It doesn’t take long to fall in love with Camille Claudel, and watching Gael Le Cornec’s impassioned and fiercely intelligent portrayal of the oft-forgotten sculptor, it’s no surprise to learn that she numbered Auguste Rodin and Claude Debussy amongst her ill-fated entanglements. A woman greatly wronged but never destroyed, she was relegated by critics and historians from Rodin’s inspiration and a genius in her own right to mere model and assistant. The action of this one-woman show moves fluidly and poignantly between the studio where Claudel obsessively perfects her work to the asylum where her last decades were wasted in exile and obscurity.
The one-woman show serves as the perfect form for Claudel’s life because Camille is, above all, profoundly and devastatingly alone. Le Cornec has a remarkable talent for holding the eye of invisible figures and her tireless commitment brings them into existence for us too. This parade of generally foolish men – her helpless brother, Paul, the passionate but ultimately neglectful Rodin, an infuriatingly patronising government minister – come and go with the very freedom she lacks. A consummate and mesmerising performer, Le Cornec ricochets from manic joy to desolation with fascinating subtlety and ease.
As the audience, we are her confidantes and conspirators; she invites us to drink, to sing, to understand – the lyrical linguistic mixture of French and English, (romanticism and cynicism, perhaps) is charming and evocative rather than alienating. “If you don’t know the words,” she cajoles, “just la-la-la-la!” and we all do. A cross between an adored child we wish to please and a temptress we can’t predict, there is something dangerous about Claudel – her fervency and her vision, the very refusal to contain herself that eventually brings about her condemnation. The black leather boots and red underwear are a striking reminder of her definitive sensuality, for the most part concealed beneath the layered white dress that whirls and flutters as she tears around the space with an energy that is both graceful and feral. “I don’t bite!” she claims, but we can’t be sure. Claudel may be tender, but she is not weak – a point proved by the fact of her self-administered abortion that is retold with discomforting clinical coldness, “right hand, left hand, right hand” – much like sculpture, but an act of destruction rather than creation.

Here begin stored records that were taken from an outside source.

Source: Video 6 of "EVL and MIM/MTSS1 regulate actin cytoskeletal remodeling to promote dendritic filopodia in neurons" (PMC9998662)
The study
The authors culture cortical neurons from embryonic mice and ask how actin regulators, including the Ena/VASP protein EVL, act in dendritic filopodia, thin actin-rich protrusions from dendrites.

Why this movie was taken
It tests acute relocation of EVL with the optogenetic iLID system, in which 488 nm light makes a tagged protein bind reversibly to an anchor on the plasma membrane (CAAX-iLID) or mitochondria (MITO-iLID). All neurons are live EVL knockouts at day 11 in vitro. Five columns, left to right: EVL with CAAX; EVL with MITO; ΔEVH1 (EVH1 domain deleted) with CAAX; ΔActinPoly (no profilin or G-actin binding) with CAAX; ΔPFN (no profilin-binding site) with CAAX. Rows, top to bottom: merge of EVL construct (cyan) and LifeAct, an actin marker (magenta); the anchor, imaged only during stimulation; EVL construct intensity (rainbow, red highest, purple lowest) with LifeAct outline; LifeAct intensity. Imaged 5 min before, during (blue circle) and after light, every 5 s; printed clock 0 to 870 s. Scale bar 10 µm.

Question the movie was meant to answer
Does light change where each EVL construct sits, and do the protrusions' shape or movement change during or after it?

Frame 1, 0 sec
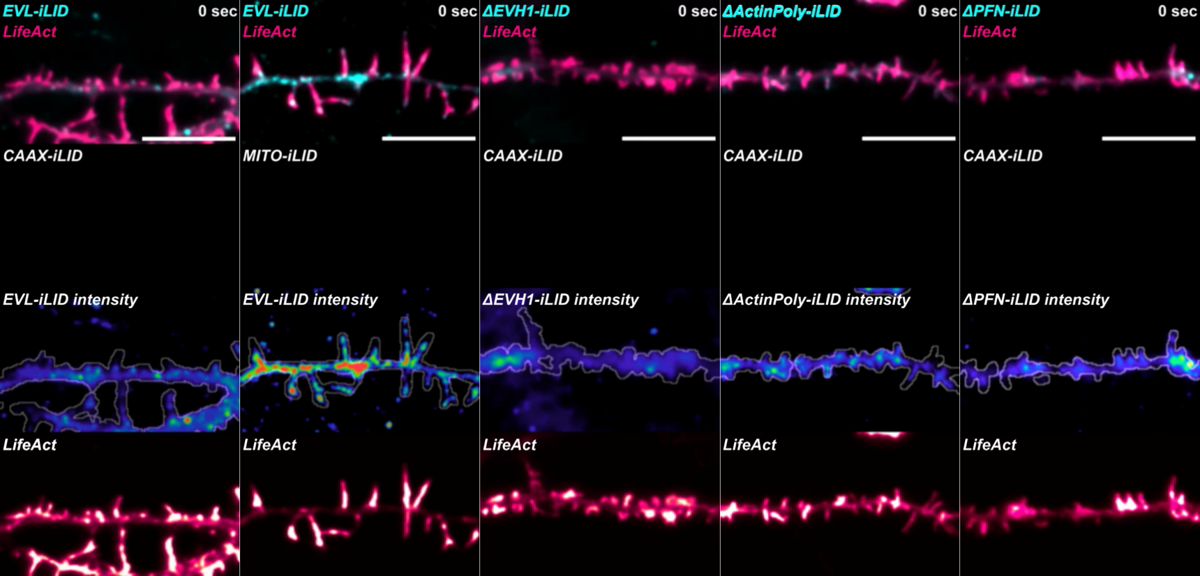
Dendrites of cortical neurons lacking their own EVL carry thin filopodia and stubbier protrusions, each supported by actin filaments that LifeAct reports. Ena/VASP proteins are known to work at filament barbed ends: the EVH1 domain docks them to partners, the profilin and G-actin sites feed monomers to growing filaments, and tetramers help bundle them. A filopodium's length reflects tip assembly balanced against retrograde flow and disassembly. Here, light will pull re-expressed EVL to the plasma membrane, where it could promote actin assembly, or to mitochondria, which could withhold it from protrusions. The mutants ask which interactions any response requires.

This is the dark baseline; the blank anchor row means only that the anchor is not yet being imaged. Actin is already concentrated in protrusions and sparse in the shafts, so these dendrites hold protrusions before any recruitment. Wild-type EVL in the CAAX neuron lies fairly evenly through shaft and protrusions, with a few puncta. ΔEVH1 stays mainly in the shaft and is faint in its one long protrusion, while ΔActinPoly and ΔPFN are patchy. In the MITO neuron, EVL already forms strong shaft patches, with puncta in protrusions; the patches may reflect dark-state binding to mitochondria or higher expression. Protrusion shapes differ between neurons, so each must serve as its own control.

Yet Cornec does not allow the traumas of Claudel’s life – events that we might assume demand only bitterness and rage – to cloud her talent. The imprisoned Claudel, bright-eyed and feverish, frantically describes her ideas for new sculptures by flattening and bunching the material of her skirt, forming tiny figures and forms out of the white landscape in a beautiful but haunting image of a woman disregarded by the world she so desperately deserves to be recognised by.
The play does conclude with some misleading wishful thinking as Le Cornec re-writes the terrifyingly sad ending of Claudel’s life into the hope of a fantasised escape. The truth is far more harrowing, for, despite appeals from the press, public and even her own doctor demanding her release, Claudel died after thirty years of confinement and was buried in an unmarked communal grave. It is fortunate then, that Camille Claudel stands as a worthy and towering memorial to her life and work, one that I hope receives the attention and admiration it so deserves.
**** – 4/5 stars
Camille Claudel played at Pleasance Courtyard until 27 August as part of the Edinburgh Festival.